總覺得任由曾子牧放肆下去,今晚就真的要發生點什么了。
想到這里嚴幼微掙脫了他的手,邊后退邊道:“一點小傷你別看了,你坐飛機累了吧,要不要先洗個澡?”
她說話的語速有點快,完全暴露了內心的慌張。因為慌亂,她退的時候步伐就有些凌亂,一個不留神就踩到了陽陽的一塊樂高積木。然后她腳踝一扭身體一晃,輕叫一聲后整個人就向后倒了下去。
曾子牧依舊端著一張淡定的臉,只一伸手就把嚴幼微攔腰“撈”了起來,順便把她整個人摟進了懷里:“我不累,抱著你就一點兒也不累了。”
這話說得太露骨,搞得嚴幼微整個人瞬間火燒一般。現在連她都有了種妻子迎接外出丈夫歸來的感覺了。
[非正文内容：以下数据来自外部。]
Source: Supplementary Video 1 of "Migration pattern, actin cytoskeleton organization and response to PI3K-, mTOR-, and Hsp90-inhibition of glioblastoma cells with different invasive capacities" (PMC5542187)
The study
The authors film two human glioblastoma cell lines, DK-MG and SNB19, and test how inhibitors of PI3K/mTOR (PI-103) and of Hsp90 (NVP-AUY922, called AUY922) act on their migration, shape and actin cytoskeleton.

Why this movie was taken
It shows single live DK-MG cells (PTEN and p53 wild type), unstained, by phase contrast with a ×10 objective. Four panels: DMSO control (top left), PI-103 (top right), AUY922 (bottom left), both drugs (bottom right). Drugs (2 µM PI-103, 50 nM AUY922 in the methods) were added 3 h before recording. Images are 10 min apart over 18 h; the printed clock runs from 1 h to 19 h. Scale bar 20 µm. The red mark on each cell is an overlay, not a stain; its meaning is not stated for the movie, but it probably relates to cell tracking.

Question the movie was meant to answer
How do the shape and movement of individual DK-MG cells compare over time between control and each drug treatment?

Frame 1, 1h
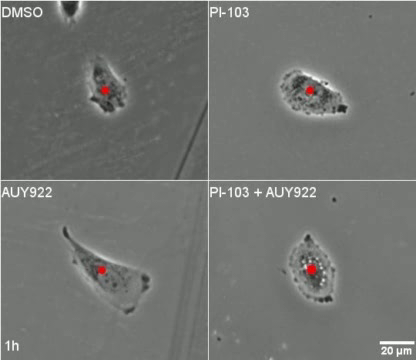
Single DK-MG glioblastoma cells crawl by coupling actin assembly at the leading edge to adhesion on the dish and myosin-driven retraction of the rear. In other migrating cells, PI3K lipid signals promote Rac-driven protrusion, mTOR supports growth and, through mTORC2, actin organization, and Hsp90 stabilizes client kinases such as Akt. PI-103 blocks PI3K and mTOR directly, whereas AUY922 should deplete clients over hours, so the movie asks which parts of the motility cycle survive each loss. DK-MG has wild-type PTEN, which normally restrains PI3K signalling.

The cells have already had about three hours of drug, so this is not an untreated baseline. All four are attached. The control is compact and wedge-shaped, with thick, phase-dark folds at its broad end that are probably ruffles. The PI-103 cell is oval and granular, with an uneven margin and one dense knob. The AUY922 cell is the most clearly polarized: a narrow tail opposes a broad, thin sheet with dense, ruffle-like edge thickenings, so three hours of Hsp90 inhibition has not abolished its polarity. The doubly treated cell has dense patches at both ends, hence no obvious front, and phase-bright vesicles, possibly vacuoles or lipid droplets, around its centre. With one cell per condition, these differences may be individual variation, and movement cannot yet be judged.

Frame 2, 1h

這個男人明明都和她離婚了,可為什么說話做事依舊這么曖昧,并且曖昧得相當自然。
而她一點兒也不討厭他的舉動,反而有種溫暖的感覺。在跌進曾子牧懷里的那一刻,嚴幼微覺得身后似乎有了一個強有力的依靠。
單親媽媽做久了,她已經習慣一個人承擔所有的事情了。也不覺得有什么可辛苦的。可當有人愿意在背后伸手托她一把的時候,她才意識到自己內心其實還有脆弱的一面。很多時候她不是不渴望有個人能讓她靠一靠,而是她根本找不到這樣一個人。
現在曾子牧是主動示意要和她重修舊好嗎?如果真是這樣的話,她應該答應嗎?
嚴幼微一時心頭亂成一團,眼前又出現了那些不堪入目的照片。想到那件事情,她就覺得咽不下一口氣。可想想她連柯建中都能原諒,又為什么不能原諒曾子牧呢?也許這一頁早就該揭過了,她過于糾結于過往是不是沒什么意義?